Copy each line of the records below that mentions the word "Source".

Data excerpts
※

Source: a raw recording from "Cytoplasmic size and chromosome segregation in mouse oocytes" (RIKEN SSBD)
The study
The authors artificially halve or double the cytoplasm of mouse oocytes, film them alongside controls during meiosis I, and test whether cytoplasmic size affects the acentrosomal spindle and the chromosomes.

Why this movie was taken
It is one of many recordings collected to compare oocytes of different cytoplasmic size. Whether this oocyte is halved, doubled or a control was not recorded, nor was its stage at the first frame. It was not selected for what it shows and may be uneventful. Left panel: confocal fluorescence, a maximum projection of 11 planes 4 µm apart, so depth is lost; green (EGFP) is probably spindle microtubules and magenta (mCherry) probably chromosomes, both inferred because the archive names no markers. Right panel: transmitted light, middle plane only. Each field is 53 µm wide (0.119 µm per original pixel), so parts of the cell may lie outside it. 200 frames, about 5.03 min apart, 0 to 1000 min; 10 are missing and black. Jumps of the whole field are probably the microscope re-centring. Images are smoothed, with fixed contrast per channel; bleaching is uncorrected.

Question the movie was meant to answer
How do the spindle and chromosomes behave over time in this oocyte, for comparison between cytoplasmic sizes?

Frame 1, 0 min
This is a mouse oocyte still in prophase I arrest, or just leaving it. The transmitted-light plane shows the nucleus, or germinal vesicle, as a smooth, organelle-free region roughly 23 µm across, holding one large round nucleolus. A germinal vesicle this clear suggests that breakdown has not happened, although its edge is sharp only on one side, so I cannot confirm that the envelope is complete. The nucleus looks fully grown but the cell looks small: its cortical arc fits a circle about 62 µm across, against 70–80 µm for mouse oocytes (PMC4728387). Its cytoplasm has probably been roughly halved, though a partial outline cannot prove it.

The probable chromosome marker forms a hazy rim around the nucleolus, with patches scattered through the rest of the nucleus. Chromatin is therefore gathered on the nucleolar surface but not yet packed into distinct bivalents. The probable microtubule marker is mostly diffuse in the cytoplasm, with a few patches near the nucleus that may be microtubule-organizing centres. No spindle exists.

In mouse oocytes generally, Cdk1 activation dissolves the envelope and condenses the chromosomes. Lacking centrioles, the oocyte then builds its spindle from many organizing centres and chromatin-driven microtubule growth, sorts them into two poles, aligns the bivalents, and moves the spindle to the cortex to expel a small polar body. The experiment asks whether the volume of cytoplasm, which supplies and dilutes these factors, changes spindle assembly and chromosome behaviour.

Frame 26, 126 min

※

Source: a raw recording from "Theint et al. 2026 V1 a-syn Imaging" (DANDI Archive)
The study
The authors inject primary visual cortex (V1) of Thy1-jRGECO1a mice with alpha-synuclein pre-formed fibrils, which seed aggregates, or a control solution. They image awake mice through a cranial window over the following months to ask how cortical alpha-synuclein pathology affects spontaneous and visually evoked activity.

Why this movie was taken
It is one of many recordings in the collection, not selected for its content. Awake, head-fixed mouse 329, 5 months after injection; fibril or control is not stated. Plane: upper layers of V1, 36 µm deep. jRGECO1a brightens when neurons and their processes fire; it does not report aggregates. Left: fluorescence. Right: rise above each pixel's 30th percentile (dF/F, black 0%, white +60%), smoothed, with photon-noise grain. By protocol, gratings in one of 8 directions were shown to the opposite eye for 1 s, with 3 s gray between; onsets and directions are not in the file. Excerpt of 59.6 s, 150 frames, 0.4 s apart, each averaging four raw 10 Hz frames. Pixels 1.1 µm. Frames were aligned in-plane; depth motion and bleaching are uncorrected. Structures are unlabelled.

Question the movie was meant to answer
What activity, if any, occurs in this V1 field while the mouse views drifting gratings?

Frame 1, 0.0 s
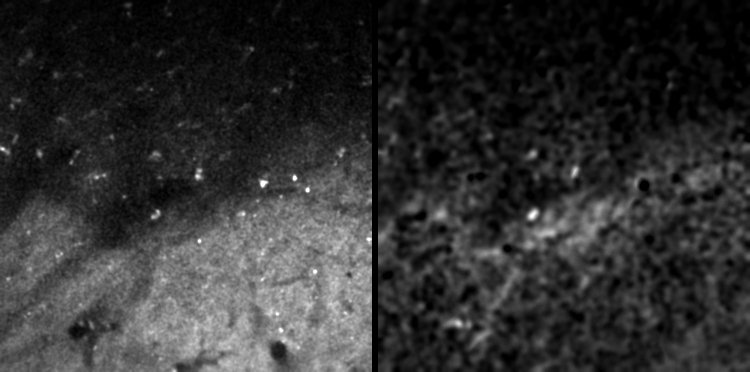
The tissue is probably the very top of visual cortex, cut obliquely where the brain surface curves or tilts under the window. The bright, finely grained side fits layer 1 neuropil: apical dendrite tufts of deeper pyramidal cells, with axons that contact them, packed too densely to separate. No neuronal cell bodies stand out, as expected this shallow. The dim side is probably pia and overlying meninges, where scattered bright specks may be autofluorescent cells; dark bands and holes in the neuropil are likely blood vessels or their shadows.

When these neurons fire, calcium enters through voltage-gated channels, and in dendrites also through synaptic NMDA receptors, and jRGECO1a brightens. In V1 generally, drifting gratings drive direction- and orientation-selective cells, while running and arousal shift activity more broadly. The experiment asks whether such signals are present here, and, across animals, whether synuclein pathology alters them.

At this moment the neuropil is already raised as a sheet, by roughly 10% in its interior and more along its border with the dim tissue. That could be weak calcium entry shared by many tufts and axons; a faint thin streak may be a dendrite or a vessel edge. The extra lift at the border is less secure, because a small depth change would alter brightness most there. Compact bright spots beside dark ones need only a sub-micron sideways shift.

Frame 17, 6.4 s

※

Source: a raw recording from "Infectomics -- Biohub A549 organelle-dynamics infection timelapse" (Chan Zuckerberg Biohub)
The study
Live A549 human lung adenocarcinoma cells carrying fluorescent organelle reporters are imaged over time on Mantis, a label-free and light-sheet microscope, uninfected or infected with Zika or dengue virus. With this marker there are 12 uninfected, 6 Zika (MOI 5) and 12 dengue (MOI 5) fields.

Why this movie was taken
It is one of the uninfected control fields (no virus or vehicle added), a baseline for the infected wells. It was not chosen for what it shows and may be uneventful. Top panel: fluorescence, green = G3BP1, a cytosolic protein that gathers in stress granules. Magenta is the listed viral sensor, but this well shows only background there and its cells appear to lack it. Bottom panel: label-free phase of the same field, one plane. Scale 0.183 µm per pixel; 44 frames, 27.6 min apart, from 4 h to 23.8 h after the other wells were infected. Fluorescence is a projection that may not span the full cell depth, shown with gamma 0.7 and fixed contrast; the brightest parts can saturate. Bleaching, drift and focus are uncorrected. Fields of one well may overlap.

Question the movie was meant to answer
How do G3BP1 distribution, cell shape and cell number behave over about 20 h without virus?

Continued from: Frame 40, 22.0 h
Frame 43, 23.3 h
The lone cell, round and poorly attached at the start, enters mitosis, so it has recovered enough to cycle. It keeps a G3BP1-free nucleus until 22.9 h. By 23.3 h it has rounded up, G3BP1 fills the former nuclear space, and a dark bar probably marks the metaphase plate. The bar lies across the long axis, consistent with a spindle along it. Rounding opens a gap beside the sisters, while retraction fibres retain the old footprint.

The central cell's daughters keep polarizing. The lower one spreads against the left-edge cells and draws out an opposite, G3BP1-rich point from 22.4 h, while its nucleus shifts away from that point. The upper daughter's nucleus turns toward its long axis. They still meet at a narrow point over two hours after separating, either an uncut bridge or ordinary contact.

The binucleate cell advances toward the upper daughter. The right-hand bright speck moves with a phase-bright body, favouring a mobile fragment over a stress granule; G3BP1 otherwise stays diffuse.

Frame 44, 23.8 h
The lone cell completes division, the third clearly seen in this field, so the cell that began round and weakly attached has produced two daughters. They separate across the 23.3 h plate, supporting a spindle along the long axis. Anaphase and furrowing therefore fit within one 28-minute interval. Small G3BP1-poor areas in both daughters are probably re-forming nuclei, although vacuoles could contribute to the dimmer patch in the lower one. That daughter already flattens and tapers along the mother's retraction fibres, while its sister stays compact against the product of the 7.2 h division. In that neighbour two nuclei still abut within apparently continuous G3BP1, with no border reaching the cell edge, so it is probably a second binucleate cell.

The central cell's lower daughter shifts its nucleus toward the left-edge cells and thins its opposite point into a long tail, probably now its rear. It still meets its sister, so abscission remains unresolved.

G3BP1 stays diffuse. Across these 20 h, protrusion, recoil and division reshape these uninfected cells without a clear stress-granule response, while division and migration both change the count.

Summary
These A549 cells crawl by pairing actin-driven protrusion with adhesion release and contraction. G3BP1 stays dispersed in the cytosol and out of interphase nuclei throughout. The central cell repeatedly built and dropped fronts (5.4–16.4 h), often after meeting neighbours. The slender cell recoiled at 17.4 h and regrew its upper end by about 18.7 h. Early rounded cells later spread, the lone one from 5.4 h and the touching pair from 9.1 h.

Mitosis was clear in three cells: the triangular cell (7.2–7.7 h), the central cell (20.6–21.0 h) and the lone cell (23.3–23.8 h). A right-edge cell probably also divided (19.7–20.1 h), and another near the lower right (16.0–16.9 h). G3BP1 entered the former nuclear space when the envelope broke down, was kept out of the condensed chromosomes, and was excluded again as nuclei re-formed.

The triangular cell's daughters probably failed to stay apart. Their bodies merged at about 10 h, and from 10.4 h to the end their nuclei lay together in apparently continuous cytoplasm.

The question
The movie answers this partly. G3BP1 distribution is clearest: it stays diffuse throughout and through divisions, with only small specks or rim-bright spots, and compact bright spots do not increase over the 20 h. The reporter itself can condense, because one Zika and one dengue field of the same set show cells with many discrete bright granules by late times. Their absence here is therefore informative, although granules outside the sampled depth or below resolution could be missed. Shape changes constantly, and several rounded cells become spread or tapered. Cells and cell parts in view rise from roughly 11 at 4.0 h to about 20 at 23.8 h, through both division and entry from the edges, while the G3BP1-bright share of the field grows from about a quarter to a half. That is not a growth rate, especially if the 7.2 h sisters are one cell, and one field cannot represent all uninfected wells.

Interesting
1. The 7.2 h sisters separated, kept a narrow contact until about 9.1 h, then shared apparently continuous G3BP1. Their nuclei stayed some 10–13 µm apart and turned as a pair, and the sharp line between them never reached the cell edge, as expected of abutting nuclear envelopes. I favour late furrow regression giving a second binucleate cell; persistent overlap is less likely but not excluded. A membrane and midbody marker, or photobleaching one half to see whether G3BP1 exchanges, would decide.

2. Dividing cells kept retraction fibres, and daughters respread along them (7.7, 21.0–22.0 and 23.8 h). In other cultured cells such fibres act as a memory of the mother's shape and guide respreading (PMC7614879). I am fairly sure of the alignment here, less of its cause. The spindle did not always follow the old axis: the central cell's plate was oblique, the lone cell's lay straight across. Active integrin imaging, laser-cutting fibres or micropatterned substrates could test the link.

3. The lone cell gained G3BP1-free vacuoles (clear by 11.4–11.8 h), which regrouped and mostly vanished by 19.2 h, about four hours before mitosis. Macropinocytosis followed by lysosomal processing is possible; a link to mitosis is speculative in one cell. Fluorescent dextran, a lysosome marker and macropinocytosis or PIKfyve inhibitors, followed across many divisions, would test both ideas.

※

» **WRITTEN SOLUTION**
Source: a raw recording from "Cytoplasmic size and chromosome segregation in mouse oocytes" (RIKEN SSBD)
Source: a raw recording from "Theint et al. 2026 V1 a-syn Imaging" (DANDI Archive)
Source: a raw recording from "Infectomics -- Biohub A549 organelle-dynamics infection timelapse" (Chan Zuckerberg Biohub)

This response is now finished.